Изменить размер шрифта - +
От левого края рисунка к пирамиде шла ровная, как по линейке, полоска и резко сворачивала к дымке у подножия холмов. Вид был мрачный и цвета невеселые, кроме яркой лазури неба: охряный, тускло‑красный, серый. Сразу чувствовалось, что «там» сухо и ужасно жарко.

Я все еще смотрел и дивился, когда услышал сзади всхлипывания. Мэтью с трудом произнес:

– Это последние. Больше не будет.

Я обернулся. Он щурился, но слезы все же текли. Я присел на кровать и взял его руку.

– Мэтью, милый, скажи! Ну, скажи, что с тобой такое?!

Мэтью втянул носом воздух, откашлялся и выговорил:

– Это из‑за Чокки, папа. Он уходит. Навсегда.

Я услышал шаги на лестнице, быстро вышел и плотно закрыл дверь.

– Что с ним? – спросила Мэри. – Болен?

Я взял ее за руку и увел подальше.

– Нет, – сказал я. – Все будет хорошо. – Я повел ее по лестнице вниз.

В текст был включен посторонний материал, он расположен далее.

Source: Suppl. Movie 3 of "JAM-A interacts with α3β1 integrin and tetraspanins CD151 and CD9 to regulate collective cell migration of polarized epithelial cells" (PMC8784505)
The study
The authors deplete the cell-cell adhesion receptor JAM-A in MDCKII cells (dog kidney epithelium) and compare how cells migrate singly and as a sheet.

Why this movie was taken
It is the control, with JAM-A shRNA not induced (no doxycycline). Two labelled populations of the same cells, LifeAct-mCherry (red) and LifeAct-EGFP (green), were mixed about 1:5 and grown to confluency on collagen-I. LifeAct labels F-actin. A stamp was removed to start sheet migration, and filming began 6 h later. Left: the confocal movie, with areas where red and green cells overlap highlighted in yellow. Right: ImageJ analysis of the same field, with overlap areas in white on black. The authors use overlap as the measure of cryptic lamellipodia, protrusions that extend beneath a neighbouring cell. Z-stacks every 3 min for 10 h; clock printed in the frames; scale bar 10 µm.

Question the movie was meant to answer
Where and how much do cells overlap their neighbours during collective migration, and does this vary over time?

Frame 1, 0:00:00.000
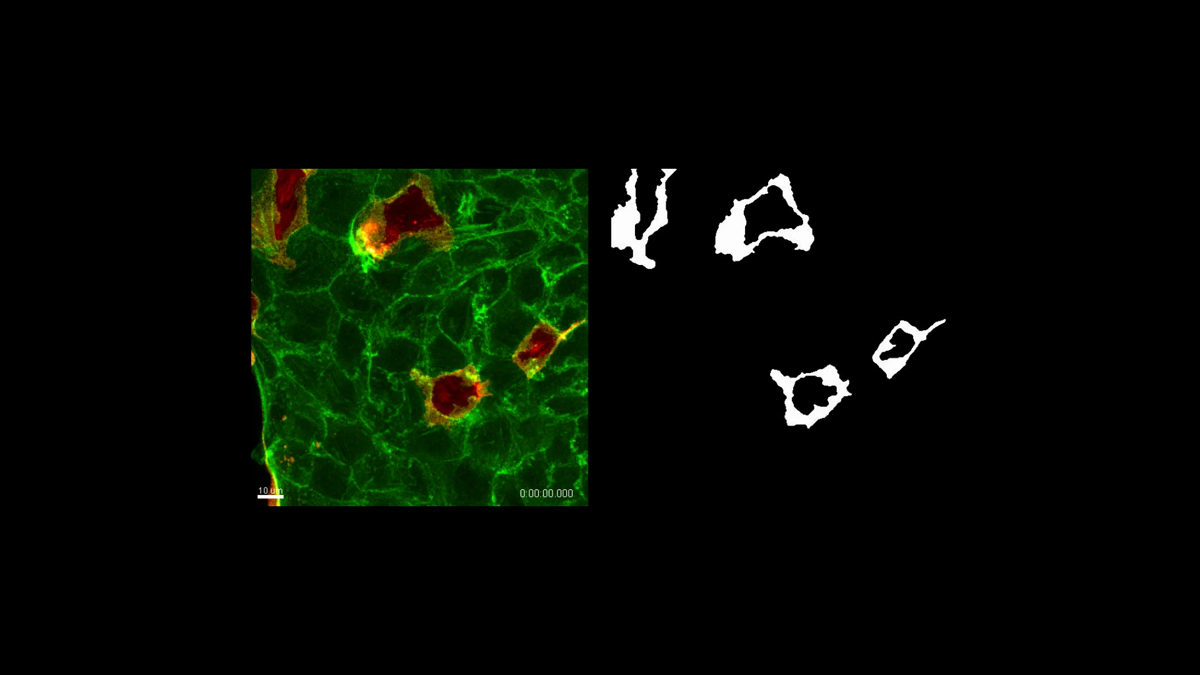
These MDCKII cells form an epithelial sheet, held together by E-cadherin junctions and by tight junctions that include JAM-A, with cortical actin linked to these contacts. When a free edge opens, the cells move into the space as a group. Work on other MDCK sheets shows that cells behind the front also crawl, pushing Rac- and Arp2/3-driven lamellipodia over the matrix beneath their neighbours while their apical junctions stay closed. JAM-A is still present here, so this control sets the normal amount and rhythm of that underlapping. Only borders between LifeAct-mCherry and LifeAct-EGFP cells can report it; overlap between two EGFP cells goes unseen.

Six hours into migration, the sheet is still continuous: LifeAct-EGFP outlines closely packed cells, and a thick actin cable lines what is probably the free margin at lower left. Each of the four scored mCherry cells already overlaps its neighbours around most of its visible perimeter, but unevenly. The large upper cell has its broadest overlap on the flank facing that margin, next to dense EGFP actin, which suggests a polarized protrusion. The smallest cell instead sends a thin process the opposite way. A flattened z-stack cannot show which cell lies underneath, and direction of travel awaits later frames.

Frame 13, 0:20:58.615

– Да в чем же дело? – настаивала она.

Здесь, в холле, Мэтью не мог нас услышать.

– Понимаешь, Чокки уходит… освобождает нас, – сказал я.

– Ох, как я рада, – сказала Мэри.

– Радуйся, только смотри, чтоб он не заметил.

Мэри подумала.

– Я отнесу ему поесть.

– Нет. Не трогай его.

– Что ж ему, голодать, бедняге?

– Он… Я думаю, они там прощаются… а это нелегко.

Она, недоверчиво хмурясь, глядела на меня.

– Что ты, Дэвид! Ты говоришь так, как будто Чокки и вправду есть.

– Для Мэтью он есть, и прощаться с ним трудно.

– Все равно голодать нельзя.

Я всегда удивлялся, почему это самые милые женщины не могут понять, как серьезны и тяжелы детские огорчения.

– Позже поест, – сказал я. – Не сейчас.

За столом Полли безудержно и невыносимо болтала о своих пони. Когда она ушла, Мэри спросила:

– Я думала… Как по‑твоему, это тот тип подстроил?

– Какой?

– Твой сэр Уильям. Он ведь Мэтью загипнотизировал. А под гипнозом можно внушить что угодно. Предположим, он ему сказал: «Завтра твой друг уйдет навсегда. Тебе будет нелегко с ним прощаться, но ты простишься, а он уйдет, и ты его со временем забудешь». Я в этом плохо разбираюсь, но ведь внушение может вылечить, правда?

– Вылечить? – переспросил я.

– Я хотела сказать…

– Ты хотела сказать, что, как прежде, считаешь Чокки выдумкой?

– Не то чтоб выдумкой…

– А плавание? И потом – ты же видела, как он рисовал на днях. Неужели ты еще считаешь…

– Я еще надеюсь. Все же это лучше, чем одержимость, о которой толковал твой Лендис. А сейчас как будто про нее и речи быть не может. Смотри: он идет к этому сэру, а на следующий день говорит тебе, что Чокки уходит…

Мне пришлось признать, что кое в чем она права; и я пожалел, что мало знаю о гипнозе вообще, а о вчерашнем – в частности. Кроме того, я пожалел, что, изгоняя Чокки, сэр Уильям не сумел провести это как можно менее болезненно.

Вообще я сердился на Торби. Я повел к нему Мэтью для диагноза, которого не услышал, а мне подсунули лечение, о котором я не просил. Чем больше я думал об этом, тем больше мне казалось, что он действовал не так как надо, а, точнее говоря, своевольно.

Перед сном мы зашли к Мэтью – вдруг ему захотелось есть? У него было тихо, он мерно дышал, и, осторожно прикрыв дверь, мы ушли.

Наутро, в воскресенье, мы не стали его будить. Мэтью выполз очень заспанный часам к десяти, глаза у него порозовели, вид стал совсем рассеянный, но аппетит к нему вернулся.